Entries taken from a collection
● ● ● ● ●
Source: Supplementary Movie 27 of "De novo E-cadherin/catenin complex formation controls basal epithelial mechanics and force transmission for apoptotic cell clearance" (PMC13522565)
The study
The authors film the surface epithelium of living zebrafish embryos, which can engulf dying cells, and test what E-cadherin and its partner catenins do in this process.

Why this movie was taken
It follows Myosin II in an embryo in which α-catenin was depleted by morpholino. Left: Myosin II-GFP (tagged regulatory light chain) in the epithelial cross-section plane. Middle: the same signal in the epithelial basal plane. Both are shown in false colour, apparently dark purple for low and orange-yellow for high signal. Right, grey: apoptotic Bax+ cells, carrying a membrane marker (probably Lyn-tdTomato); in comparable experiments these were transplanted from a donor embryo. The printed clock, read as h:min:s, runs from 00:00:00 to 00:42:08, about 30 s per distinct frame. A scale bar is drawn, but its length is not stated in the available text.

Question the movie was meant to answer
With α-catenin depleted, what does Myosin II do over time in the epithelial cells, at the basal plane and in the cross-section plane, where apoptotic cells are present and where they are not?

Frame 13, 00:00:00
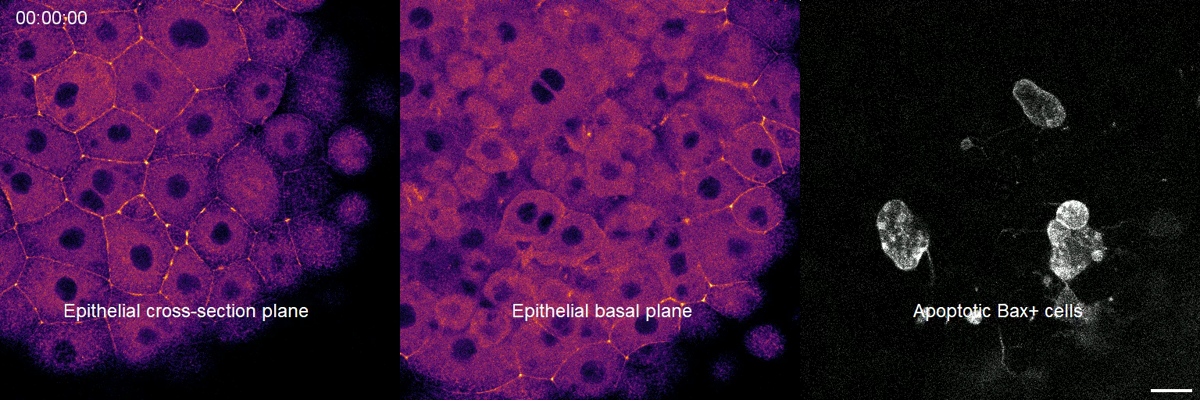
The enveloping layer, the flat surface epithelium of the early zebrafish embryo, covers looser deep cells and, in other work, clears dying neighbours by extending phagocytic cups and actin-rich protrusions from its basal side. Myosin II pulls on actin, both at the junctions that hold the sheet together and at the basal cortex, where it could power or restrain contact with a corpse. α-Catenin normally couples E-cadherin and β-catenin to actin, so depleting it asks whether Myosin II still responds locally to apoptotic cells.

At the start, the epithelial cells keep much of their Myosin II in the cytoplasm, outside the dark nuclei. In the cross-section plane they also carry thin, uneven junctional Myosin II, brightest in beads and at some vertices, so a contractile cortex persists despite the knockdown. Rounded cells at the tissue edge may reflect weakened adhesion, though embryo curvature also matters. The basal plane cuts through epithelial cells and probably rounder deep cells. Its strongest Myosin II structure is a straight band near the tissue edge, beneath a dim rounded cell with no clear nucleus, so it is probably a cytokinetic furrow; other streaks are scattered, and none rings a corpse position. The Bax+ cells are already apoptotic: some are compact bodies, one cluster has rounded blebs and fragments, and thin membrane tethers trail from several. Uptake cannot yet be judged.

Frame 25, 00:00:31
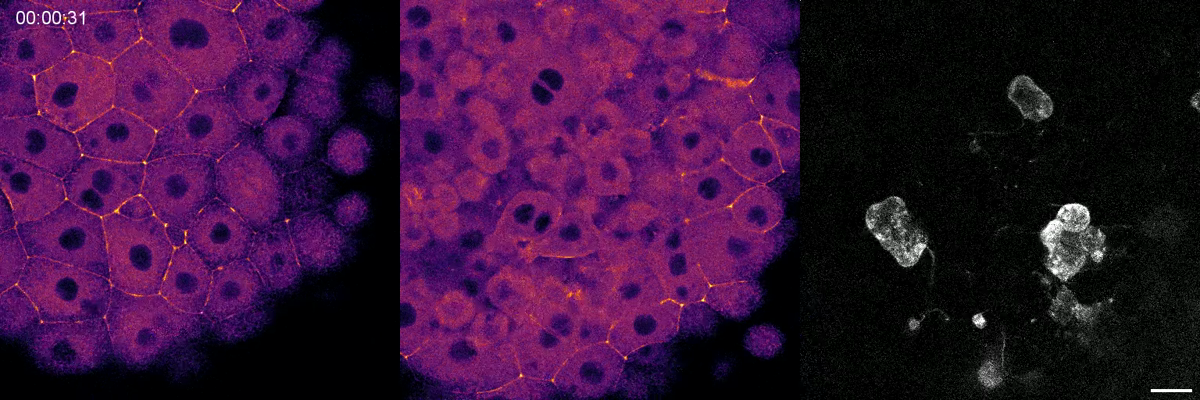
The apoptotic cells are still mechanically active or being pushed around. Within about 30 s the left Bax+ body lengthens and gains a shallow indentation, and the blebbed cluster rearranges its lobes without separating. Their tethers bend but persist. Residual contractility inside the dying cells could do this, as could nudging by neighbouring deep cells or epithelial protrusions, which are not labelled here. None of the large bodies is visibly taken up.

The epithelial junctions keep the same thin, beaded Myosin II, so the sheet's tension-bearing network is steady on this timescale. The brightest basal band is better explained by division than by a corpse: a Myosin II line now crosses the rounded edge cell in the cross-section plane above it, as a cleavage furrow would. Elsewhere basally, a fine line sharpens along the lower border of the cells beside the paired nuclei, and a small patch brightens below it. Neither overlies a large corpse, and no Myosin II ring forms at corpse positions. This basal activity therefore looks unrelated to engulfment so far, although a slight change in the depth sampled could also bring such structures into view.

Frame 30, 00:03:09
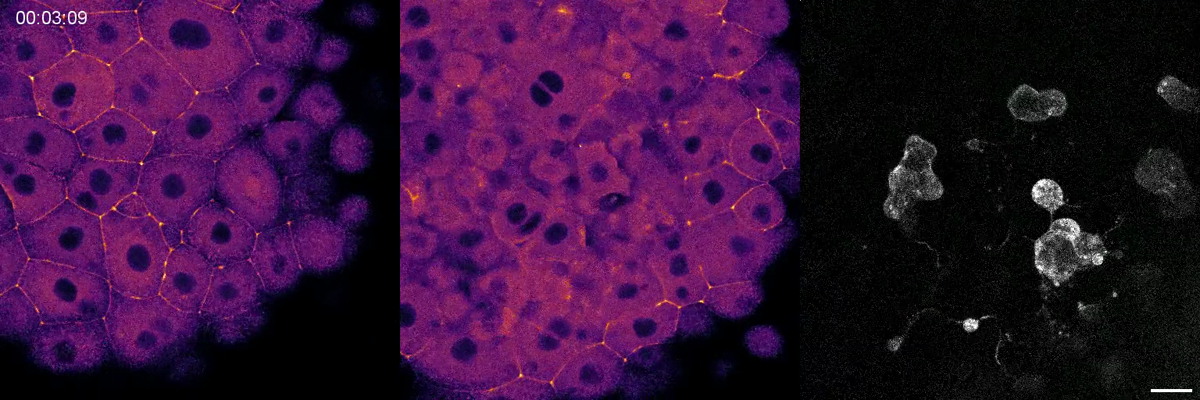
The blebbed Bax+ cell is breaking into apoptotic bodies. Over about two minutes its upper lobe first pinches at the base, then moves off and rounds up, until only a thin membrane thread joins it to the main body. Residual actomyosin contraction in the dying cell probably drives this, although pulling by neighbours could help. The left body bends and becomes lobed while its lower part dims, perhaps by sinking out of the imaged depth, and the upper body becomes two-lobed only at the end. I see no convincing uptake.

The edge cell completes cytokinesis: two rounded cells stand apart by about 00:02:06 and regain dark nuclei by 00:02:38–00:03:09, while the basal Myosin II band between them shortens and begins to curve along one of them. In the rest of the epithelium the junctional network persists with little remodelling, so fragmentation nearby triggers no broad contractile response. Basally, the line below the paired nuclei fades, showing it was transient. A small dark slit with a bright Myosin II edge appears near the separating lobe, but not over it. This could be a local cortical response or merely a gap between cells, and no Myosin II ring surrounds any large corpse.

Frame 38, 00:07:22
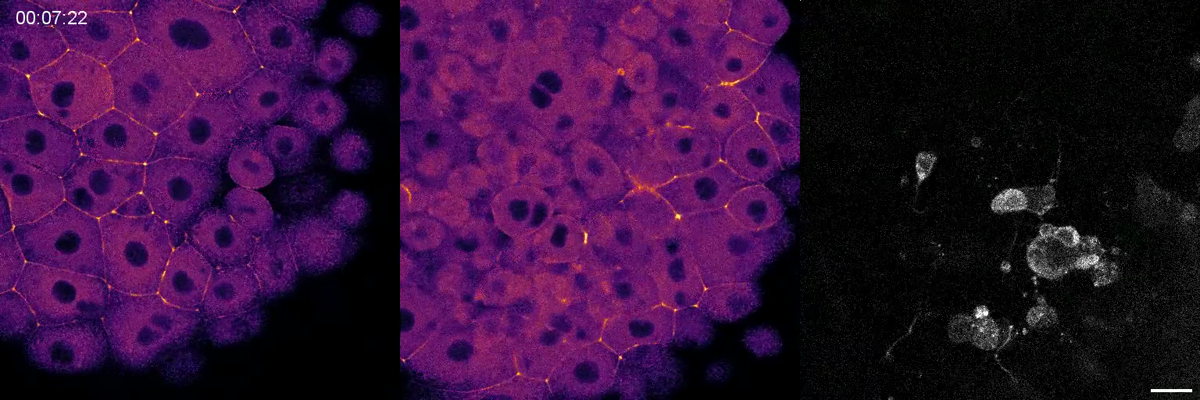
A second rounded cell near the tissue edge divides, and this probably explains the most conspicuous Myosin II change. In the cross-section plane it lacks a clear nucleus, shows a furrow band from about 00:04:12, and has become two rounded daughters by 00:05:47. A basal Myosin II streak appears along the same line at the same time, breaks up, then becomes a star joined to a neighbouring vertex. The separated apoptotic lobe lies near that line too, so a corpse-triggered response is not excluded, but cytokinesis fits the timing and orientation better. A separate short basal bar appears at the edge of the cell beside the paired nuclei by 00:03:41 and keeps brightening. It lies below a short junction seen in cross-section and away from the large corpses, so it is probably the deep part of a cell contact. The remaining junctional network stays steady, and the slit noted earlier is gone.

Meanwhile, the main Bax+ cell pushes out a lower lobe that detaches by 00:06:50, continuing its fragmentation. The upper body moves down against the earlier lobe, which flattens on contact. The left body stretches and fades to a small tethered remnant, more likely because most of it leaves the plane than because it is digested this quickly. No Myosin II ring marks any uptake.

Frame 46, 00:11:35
● ● ● ● ●
AIM OF THE EXERCISE
From the entries above, copy exactly the lines starting at the one with "It follows Myosin" and stopping at the one with "The enveloping layer, the", keeping both ends. Drop the pictures.

TASK ANSWER
It follows Myosin II in an embryo in which α-catenin was depleted by morpholino. Left: Myosin II-GFP (tagged regulatory light chain) in the epithelial cross-section plane. Middle: the same signal in the epithelial basal plane. Both are shown in false colour, apparently dark purple for low and orange-yellow for high signal. Right, grey: apoptotic Bax+ cells, carrying a membrane marker (probably Lyn-tdTomato); in comparable experiments these were transplanted from a donor embryo. The printed clock, read as h:min:s, runs from 00:00:00 to 00:42:08, about 30 s per distinct frame. A scale bar is drawn, but its length is not stated in the available text.

Question the movie was meant to answer
With α-catenin depleted, what does Myosin II do over time in the epithelial cells, at the basal plane and in the cross-section plane, where apoptotic cells are present and where they are not?

Frame 13, 00:00:00
The enveloping layer, the flat surface epithelium of the early zebrafish embryo, covers looser deep cells and, in other work, clears dying neighbours by extending phagocytic cups and actin-rich protrusions from its basal side. Myosin II pulls on actin, both at the junctions that hold the sheet together and at the basal cortex, where it could power or restrain contact with a corpse. α-Catenin normally couples E-cadherin and β-catenin to actin, so depleting it asks whether Myosin II still responds locally to apoptotic cells.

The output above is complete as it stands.